None of us thought she had so little time, but I see now that Nuala sensed it. The poem continues:

She was already loosened like long hair,
Poured out like fallen rain,
Shared like a limitless supply.

Nuala declined chemotherapy knowing, after that week in Clare, she could not tolerate hospitals and staying in bed. Instead, in a wheelchair, she went to Paris, Madrid for the Prado, back to New York to say goodbye, Berlin for the opera, and Sicily with her sisters and brother, and her beloved, John. She died in Dublin a few days after that last trip. It was almost three months to the day when John and I had sat with her in the emergency room at New York Hospital.

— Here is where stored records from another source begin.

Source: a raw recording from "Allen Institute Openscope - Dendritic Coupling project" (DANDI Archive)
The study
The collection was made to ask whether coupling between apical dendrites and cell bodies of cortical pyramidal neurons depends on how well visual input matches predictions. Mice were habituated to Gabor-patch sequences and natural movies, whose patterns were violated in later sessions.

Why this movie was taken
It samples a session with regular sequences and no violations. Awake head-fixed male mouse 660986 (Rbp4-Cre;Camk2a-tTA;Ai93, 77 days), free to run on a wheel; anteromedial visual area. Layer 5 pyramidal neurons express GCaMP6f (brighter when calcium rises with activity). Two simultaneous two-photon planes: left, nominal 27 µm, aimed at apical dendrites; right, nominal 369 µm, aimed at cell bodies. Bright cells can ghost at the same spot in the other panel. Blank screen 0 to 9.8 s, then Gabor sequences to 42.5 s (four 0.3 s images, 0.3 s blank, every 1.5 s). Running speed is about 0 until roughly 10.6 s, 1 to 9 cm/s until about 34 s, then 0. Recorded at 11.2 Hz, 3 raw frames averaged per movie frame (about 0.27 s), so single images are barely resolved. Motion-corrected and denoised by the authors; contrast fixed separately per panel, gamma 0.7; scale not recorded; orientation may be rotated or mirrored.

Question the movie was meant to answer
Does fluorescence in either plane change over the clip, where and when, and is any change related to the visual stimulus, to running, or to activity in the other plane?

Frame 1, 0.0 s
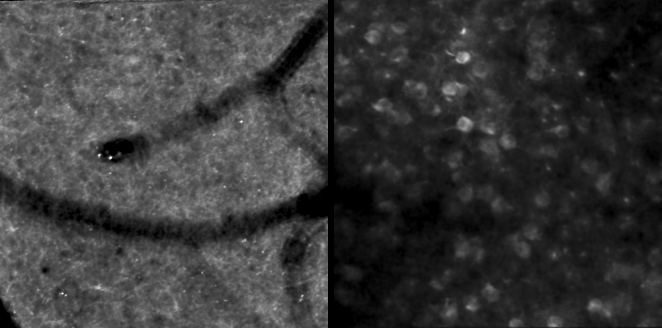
These are layer 5 pyramidal neurons in anteromedial visual cortex, sampled at two levels. Each sends an apical dendrite toward the pia, where its tuft receives largely long-range and feedback input, while the basal dendrites and soma lie deep. In other work, somatic spikes can back-propagate into the apical tree and tuft calcium spikes can promote somatic bursts, so the recording asks how tightly the two ends rise and fall together, here during predictable visual input. GCaMP6f reports calcium, a delayed, smoothed proxy for firing or dendritic spikes.

In the superficial plane, fine processes form a dense felt of neuropil with scattered bright puncta, probably dendrite segments in cross-section. Unlabelled blood vessels cross it as dark branches, and the branch that ends in a dark pit may dive into the cortex. In the deep plane, dozens of somata appear, many as rings because the indicator is largely kept out of the nucleus. Three neighbours are brightest, some with short processes attached; they may be active or simply express more indicator, which one frame cannot separate.

The mouse is still, before a blank screen, so this is the spontaneous baseline. Dendrites cannot be assigned to particular somata from these two planes.

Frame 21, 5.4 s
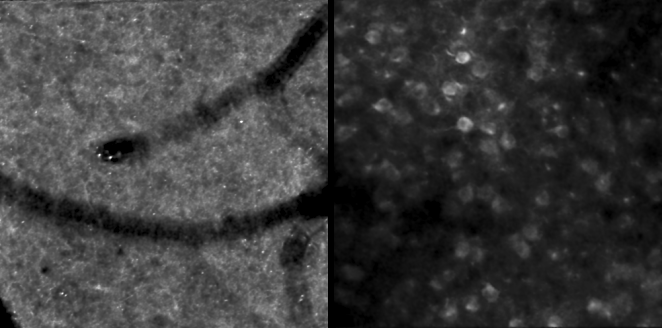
Individual layer 5 neurons are firing spontaneously in brief, sparse events, with the screen blank and the mouse still, so neither Gabors nor running are needed. At 1.9 s, thin dendritic branches light up beside the vessel fork and below the large vessel, with no matching flash among the somata. Their cell body may lie outside the deep plane, or the event may be confined to dendrites.

By 2.7 s those branches have faded and a different set has lit up, from the dark pit to the large vessel and below it, while one deep soma flares. Both first rise together, faintly, at 2.4 s. The soma lies beneath the spread of these branches, so this is probably one neuron's tuft and body active together, by back-propagating spikes, a tuft calcium spike or both; the order is unresolved. The round superficial spot matching the soma's position is likely its ghost, but the elongated branches are not.

The branches nearly vanish by 3.5 s, while the soma dims over about two seconds. A soma brightens modestly at 4.5 s, and at 4.8 s a compact deep cell beyond the bright neighbours flares sharply, with only short, scattered superficial pieces and its own ghost. It fades by 5.4 s, probably a short burst. The three bright neighbours stay steady, favouring high indicator or resting calcium.

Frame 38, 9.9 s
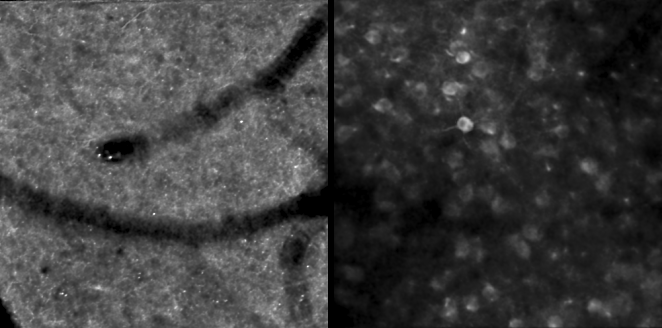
Sparse, asynchronous firing continues through the rest of the blank period, with different layer 5 neurons taking turns rather than the population rising together. At 6.2 s one deep soma flares and is back near baseline by 7.0 s, as expected from a short burst or a few spikes reported by GCaMP6f. No broad branch set lights up with it, so tuft and soma need not visibly rise together, though its tuft may lie outside the thin superficial plane. At 8.3 s a small patch beside the uppermost bright neighbour flashes and fades, probably a dendrite or the edge of another cell.

At 9.4 s a scattered set of superficial dendrites lights up between the edge, the large vessel and the region below it, just as a small rod-shaped element beside a soma near the deep plane's lower edge flares. Both fade over the next half second. They could be two levels of one neuron, although a single coincidence cannot show it. By 9.9 s another soma, which had also brightened slightly at 6.2 s, is brighter again.

The Gabors have only just begun, leaving little time for visual spiking and calcium to build, so a visual cause for this last rise is possible but unproven; running has not yet registered.

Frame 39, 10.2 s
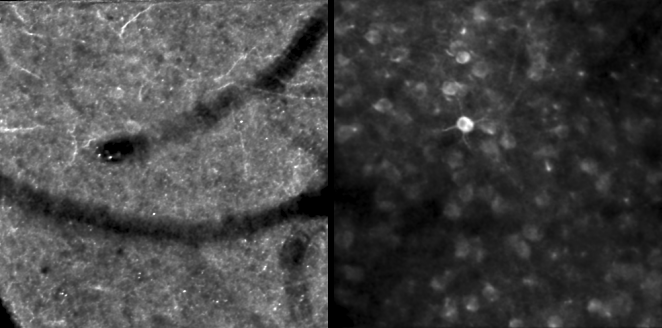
One layer 5 neuron now fires strongly: the lowest of the three bright neighbours flares, and several of its basal or proximal dendrites fill with calcium signal. So it is active as well as bright at rest. Within the same 0.3 s, dendritic branches light up across much of the superficial plane, from its edge to the dark pit and along and beyond the vessel fork. They spread around the soma's position, as a broad tuft would, so this is probably whole-cell activation, through back-propagating spikes, a tuft calcium spike or both. Other tufts may contribute. The faint ring above the pit is probably the soma's ghost; the branches are not.

The neuron does not act alone. About 15 of some 156 cell-like spots in the deep plane rise above their resting level, against two to seven in the preceding half second, and the neuropil of both planes brightens by about 4%. Most somata still stay unchanged, so this looks like a modest, wider rise with one dominant burst.

The first Gabors began 0.4 s earlier. Running is about to register, and its speed is known only as 2.1 s averages, so the first image, an arousal change that accompanies running onset, or both could drive the rise.

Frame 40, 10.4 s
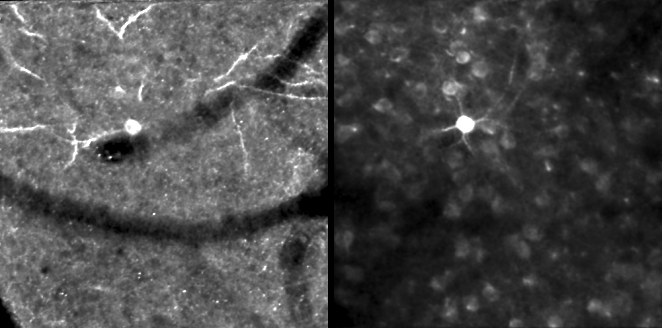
The same layer 5 neuron keeps driving calcium up through both levels, probably because a burst is continuing or GCaMP6f is still catching up with one. Its soma now saturates the display, and its basal dendrites brighten farther from the cell body. The branches that lit at 10.2 s intensify together from the superficial plane's edge to the vessel fork, with no visible spread from one end. Near-simultaneous recruitment of so many branches strengthens the case for one broad tuft active with its soma. Back-propagating spikes and tuft calcium spikes remain indistinguishable at this frame rate. A deep structure at the far edge flares in the same frame, so some branches at the fork could be its tuft instead.

The bright disc above the pit matches the soma's position and is its ghost; the dendrite stretch leading to it may partly be a ghost of a basal dendrite, but the distant branches cannot be.

The wider rise also continues: more than 20 of about 156 cell-like spots are now above their resting level, and neuropil brightens further in every part of both planes. The burst therefore rides on a partly shared change in network state, although most somata stay unchanged. Movement-preparatory arousal and the first Gabors remain the obvious candidates.

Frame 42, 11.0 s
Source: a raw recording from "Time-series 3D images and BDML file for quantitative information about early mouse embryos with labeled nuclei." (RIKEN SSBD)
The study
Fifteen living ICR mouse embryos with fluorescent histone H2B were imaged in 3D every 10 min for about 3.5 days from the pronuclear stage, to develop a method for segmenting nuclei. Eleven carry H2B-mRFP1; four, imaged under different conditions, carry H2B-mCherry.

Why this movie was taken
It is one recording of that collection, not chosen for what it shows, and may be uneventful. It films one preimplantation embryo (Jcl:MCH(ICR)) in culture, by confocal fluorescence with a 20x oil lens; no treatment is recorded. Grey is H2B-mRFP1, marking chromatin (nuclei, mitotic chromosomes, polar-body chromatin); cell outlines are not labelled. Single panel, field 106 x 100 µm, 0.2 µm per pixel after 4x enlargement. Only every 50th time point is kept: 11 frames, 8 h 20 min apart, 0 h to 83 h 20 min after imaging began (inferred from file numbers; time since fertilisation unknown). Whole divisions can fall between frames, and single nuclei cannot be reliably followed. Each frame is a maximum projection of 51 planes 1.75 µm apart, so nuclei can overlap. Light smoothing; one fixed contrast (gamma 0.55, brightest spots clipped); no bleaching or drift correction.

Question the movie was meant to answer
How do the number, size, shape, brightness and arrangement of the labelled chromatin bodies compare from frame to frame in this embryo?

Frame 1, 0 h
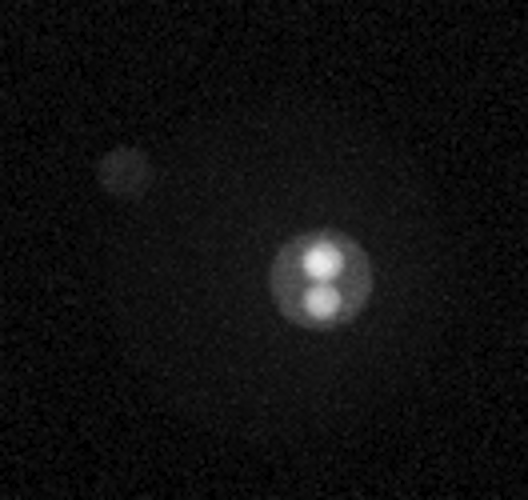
The system is a one-cell mouse embryo beginning preimplantation development. Fertilisation leaves maternal and paternal genomes in separate pronuclei, with polar bodies outside the zygote. The pronuclei replicate their DNA, approach each other and enter the first mitosis. Cleavage then partitions the egg's cytoplasm among smaller blastomeres, and after compaction the embryo normally forms a blastocyst with trophectoderm and inner cell mass. H2B-mRFP1 incorporates into nucleosomes, so its number, size and compaction report nuclear division and state; excess unincorporated protein can also sit free in nuclei. Nothing is being perturbed; the recording asks how far and how regularly this embryo divides.

The embryo now appears to be in interphase before first cleavage. H2B-mRFP1 fills a smooth, round compartment about 20 µm across, the size of a large pronucleus, with no condensed chromosomes. Two intense spheres, 5 to 7 µm wide and about eight times brighter than the surrounding nucleoplasm, lie within its outline. They are probably nucleolar precursor bodies that have taken up excess H2B-mRFP1, because they are large and rounded for chromatin, although compact chromatin remains possible. Three sibling embryos show two separate pronuclei at this time, with much weaker central bodies. Mouse pronuclei usually fuse their precursor bodies into one (PMC6101414), so two spheres would fit two superimposed pronuclei; a single abnormal pronucleus cannot be excluded. A faint body of about 10 µm, some 45 µm away at the zygote's edge, is probably a polar body nucleus.

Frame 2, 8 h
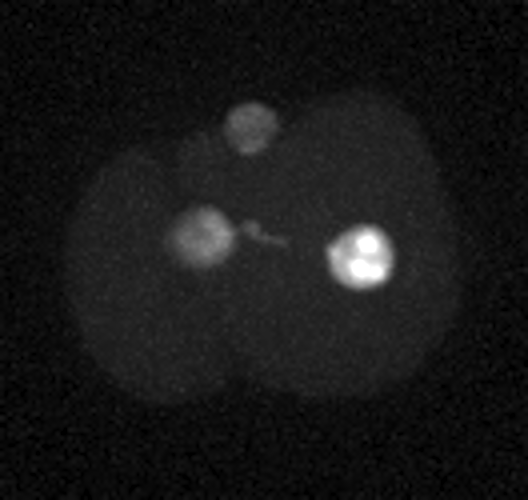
The zygote has completed its first cleavage: H2B-mRFP1 marks one nucleus in each of two large lobes, the blastomeres, which are outlined by a faint haze that is probably unincorporated H2B-mRFP1, released when the nuclear envelope broke down. At 12 to 14 µm, the daughter nuclei are much smaller than the earlier pronucleus, so they may have re-formed recently. A sibling embryo with similarly small nuclei at this time has a fainter haze, while two with larger nuclei have lost it, which fits.

Segregation was probably imperfect. A thin strand with a small bead trails about 10 µm from near the dimmer nucleus toward its sister, whose near edge is drawn to a point. This fits a broken chromatin bridge or lagging chromosome, with the bead as a possible micronucleus, though anaphase itself was not captured. The three siblings show no such strand.

One nucleus is far brighter and holds intense foci, perhaps nucleolar precursor bodies again loaded with H2B-mRFP1, as in the siblings' two-cell nuclei. The other looks blurred and may lie deeper, so unequal brightness does not establish unequal DNA content. The probable polar body nucleus now sits near the cleft and has brightened about sixfold, far beyond the siblings' polar bodies, so it probably keeps accumulating reporter in an unusually productive polar body.

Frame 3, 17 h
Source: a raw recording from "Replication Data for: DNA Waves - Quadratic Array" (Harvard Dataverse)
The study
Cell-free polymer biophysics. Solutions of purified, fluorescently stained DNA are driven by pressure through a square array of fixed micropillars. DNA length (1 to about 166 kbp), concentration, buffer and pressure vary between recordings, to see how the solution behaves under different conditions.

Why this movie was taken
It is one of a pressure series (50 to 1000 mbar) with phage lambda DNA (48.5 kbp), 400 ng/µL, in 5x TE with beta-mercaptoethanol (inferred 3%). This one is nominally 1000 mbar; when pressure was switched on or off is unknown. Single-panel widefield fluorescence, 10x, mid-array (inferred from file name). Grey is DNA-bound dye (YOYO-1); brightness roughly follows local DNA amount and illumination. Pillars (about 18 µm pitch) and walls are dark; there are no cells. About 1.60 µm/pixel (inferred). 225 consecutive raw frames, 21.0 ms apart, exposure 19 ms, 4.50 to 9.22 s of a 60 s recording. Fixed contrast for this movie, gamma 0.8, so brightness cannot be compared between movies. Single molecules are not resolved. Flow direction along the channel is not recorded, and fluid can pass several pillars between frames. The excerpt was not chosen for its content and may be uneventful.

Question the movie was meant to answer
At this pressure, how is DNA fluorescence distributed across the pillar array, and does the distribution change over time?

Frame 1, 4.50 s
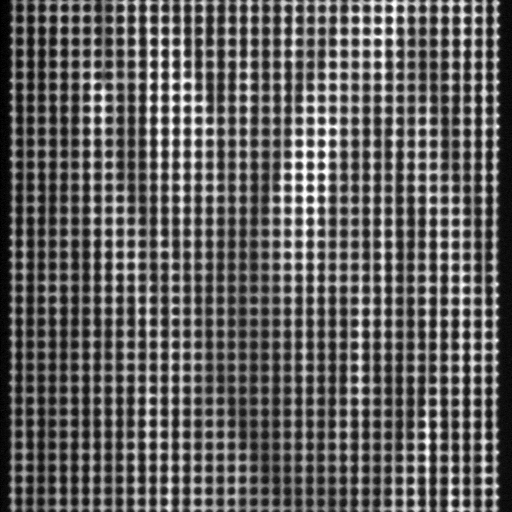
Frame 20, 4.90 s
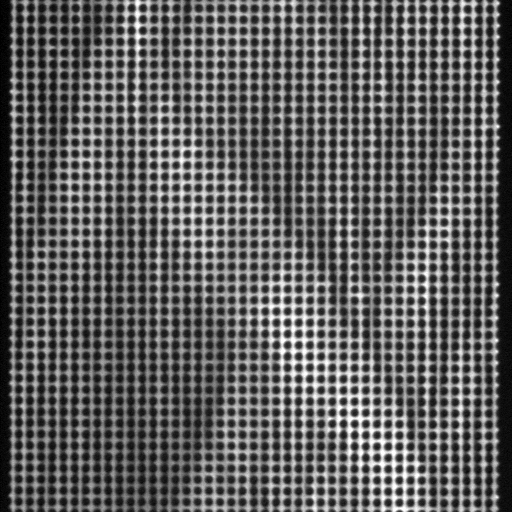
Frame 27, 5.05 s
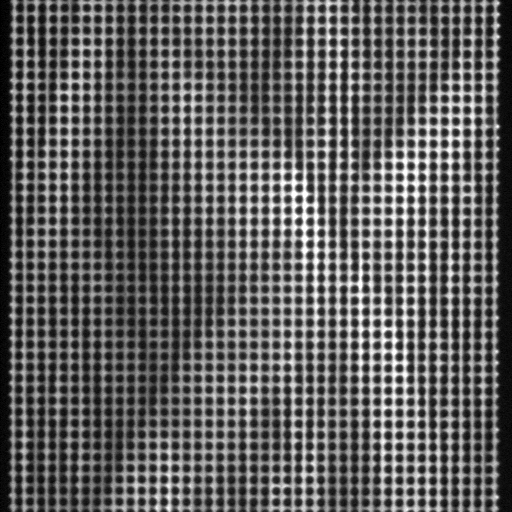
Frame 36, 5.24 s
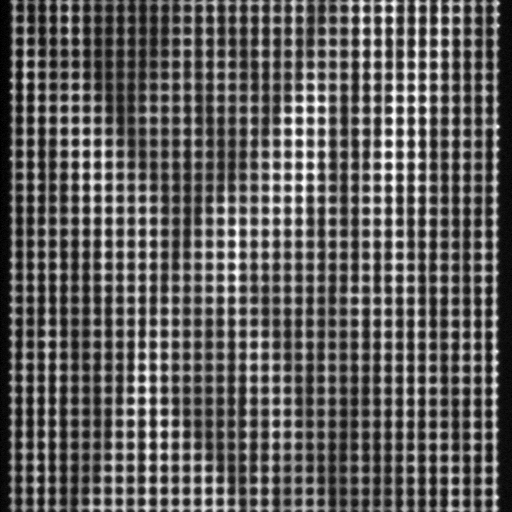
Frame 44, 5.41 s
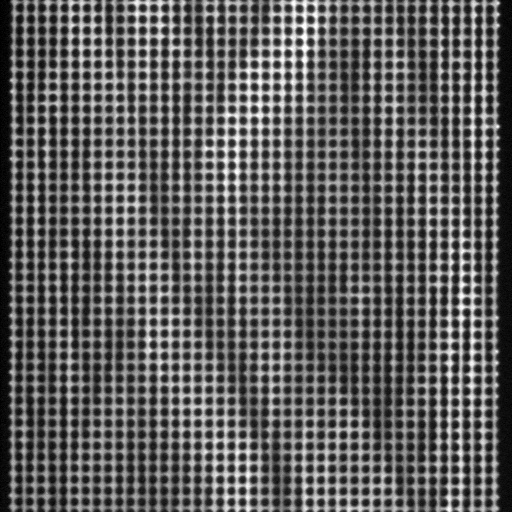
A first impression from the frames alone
The same lane at the same rows repeatedly holds a DNA-rich streak or a stalled aggregate while the wave passes. Seen in frames: a thin DNA-rich streak stays in this lane from 4.50 to 4.75 s. The first aggregate creeps in the same lane from about 5.85 to 6.27 s, and its thread lies there at 6.10 s. Another speck sits within a few rows at 6.86 s. Bright streaks return in what looks like the same lane and overlapping rows at 8.27, 8.55 and 9.07-9.09 s. The notes treat these as separate events and argue that the V position has no fixed seed. Inference: the large pattern may lack a fixed seed while a local fixed feature still exists, such as a damaged pillar, a fouled gap or a strand hooked on a pillar, that repeatedly catches DNA or diverts it along one lane. Smooth illumination would not pick out one lane. Chance remains possible because dense bands often cross this side and many lanes become bright.

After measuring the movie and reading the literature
One faulty gap keeps DNA piled up behind it
In a regular forest of tiny pillars, one gap is always darker than the rest, and in the two fastest-driven of four recordings the DNA solution is clearly denser in the lane leading to that gap, even as large DNA waves sweep past.

What could not be tested comes first. Flow was not reversed, the gap was not seen at high magnification, and there is only one fault of this severity, seen in four recordings. The cause below is therefore inferred.

What is seen is firm. On a lattice that does not move, the streaks the first reader noticed do share one lane. At 9 of 11 named frames tested it is the brightest of 36 lanes relative to its neighbours, and it exceeds them by 30% in 52 of 225 frames, against at most 9 for the others at those rows. It is a standing feature: lower rows exceed upper rows by 0.198 (95% interval 0.165-0.242; next lane 0.060), in 193 of 225 frames, and it stays first when all named episodes are removed.

At its upper end, the gap between two pillars holds a dark spot, the most extreme of 1806 sites in 4 of 4 in-register movies. The DNA-rich lane is strong in 2 of 4 (1000 and 400 mbar), weak at 100 mbar and not distinct at 150 mbar.

Could processing have made it? Gamma, display floor and saturation do not; camera dirt is unlikely, since another array imaged with the same pixels shows no comparable spot. Averaging paired frames affects only the 100 and 50 mbar movies. The short excerpts do limit what is known about persistence, and inlet stripes blur the low-pressure measurements.

The best account is a fabrication flaw or stuck debris partly blocking one lane, with DNA building up behind it. Everything moves up the image, so the DNA-rich stretch is probably upstream. Several results do not help. At 1000 mbar the lane is slow above the gap as well as below it. At 100 mbar there is no slowing. The step does not rise in order with pressure. Ten milder dark spots have no plume, though they are too mild to be a fair test. Aggregates are not specially caught: one passed through the gap and slowed elsewhere too. Whether the fault influences the large V waves is open, because the test could not reliably detect a planted case.

The source paper was not available. The nearest paper opened, PMC10893274, reports persistent, place-specific flow states in deliberately disordered arrays, with DNA-poor stagnant zones. What remains new is modest: one gap fault in an ordered array with a long DNA-rich lane behind it. Imaging the gap closely and reversing the flow would decide it: the lane should switch sides.

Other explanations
1. Chance recurrence of bright bands: about 1%. Rank 1 after removing all named episodes, recurs at 400 mbar in 225 of 225 frames.

2. Illumination, camera dirt, deeper channel or display processing: about 4% for the plume. It is one lane wide and changes with recording. The result holds linearised, with the pillar floor subtracted (0.224) and on raw gamma values (0.156); 0.95% of plume pixels are saturated, which could only reduce the excess. The 50 mbar movie has 0.97-0.98 of its surroundings at those camera pixels, against 0.77-0.85 for the dark spot. The dark spot itself, with a bright patch beside it, could be refraction by debris rather than missing fluid; that would still be a fixed object.

3. Strands hooked at the fault and trailing downstream, flow running down: about 10%. Gives an edge and a tail, but all patterns and aggregates would have to move against the flow.

4. Inlet-derived DNA-rich stripe in this lane: about 5%. Stripes dominate at 100 and 150 mbar but run the full field; they also make the low-pressure plume hard to measure.

5. A fault that has the local enrichment without obstructing flow (for example a sticky surface): about 15%, not separable here.

6. The fault seeds or pins the V waves: cannot tell. V-apex candidates within 3 cells of the site: 26 of 430, 93rd percentile of sites; but a planted pinned apex reached only the 83rd percentile, so the test lacks power.

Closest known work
Nearest opened: PMC10893274, Geometry-Dependent Elastic Flow Dynamics in Micropillar Arrays (passages around search words). Same: lambda DNA at 400 ug/mL, same group; in a deliberately disordered array, stable and fluctuating regions depend on local pillar arrangement, seem to last indefinitely and return to the same places after pressure cycling; DNA blobs grow upstream of pillars and are shed. Differs: whole-array disorder, and stagnant zones there are low in DNA. Left as new: one faulty gap in an otherwise ordered array with a DNA-rich lane for about 20 pillar rows (about 350 um) behind it.

PMC10603618 (passages): pillar symmetry controls the waves; dead zones form upstream of pillars. No single defect.

PMC9611613 (passages): same group's DNA sorting arrays; clogging only as a practical risk.

PMC7925673 (abstract opening only, not opened): modelling of clogging in pillar-array flow distributors; no polymer plume.

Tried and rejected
- Gap test sampled exactly at the pillar row missed this site (z +1.5 in the main movie; rank 829 of 1806 at offset 0). The 0.25-row offset was chosen after seeing the residual map; it then ranked 1 in all four movies.
- Generality: ten milder dark spots, no comparable plume; (21,33) has the opposite sign (-0.081, -0.055).
- Sliding step map: this site is rank 5 and 3 of 972 at 1000 and 400 mbar because neighbouring rows of the same lane score higher; rank 96 at 150 mbar, rank 1 at 100.
- Periodicity: autocorrelation peaks 0.18 or less at 1000 mbar; 0.30 at 11 frames at 400. Not claimed.
- Excess vs surroundings, r = -0.60: biased by the shared denominator; replaced by slope.
- V-wave pinning: inconclusive, planted control weak. My earlier wording that the waves pass 'without pinning' is withdrawn.
- Special aggregate capture: rejected.

When I left Clare, I pinned a note on the marked up book of Rilke poems. I thanked Nuala for letting me come to her and quoted another poem we both knew well: 

Who knows? Perhaps the same
bird echoed through both of us
yesterday, separate, in the evening …

I didn’t fully know what I meant when I left the note, except to say that we could experience the same thing, like Rilke’s bird, while apart — and that meant we were separate but not distant. That  experiencing the same loved thing joins us, each to the other.

As it is, I think and think of her.

But it occurs to me now that it is Nuala, and the memory of her, that echoes through us, like birdsong.  Her memory is here — separate, in each of us — even as she is, tonight, in the library, a shared love -– our common thought.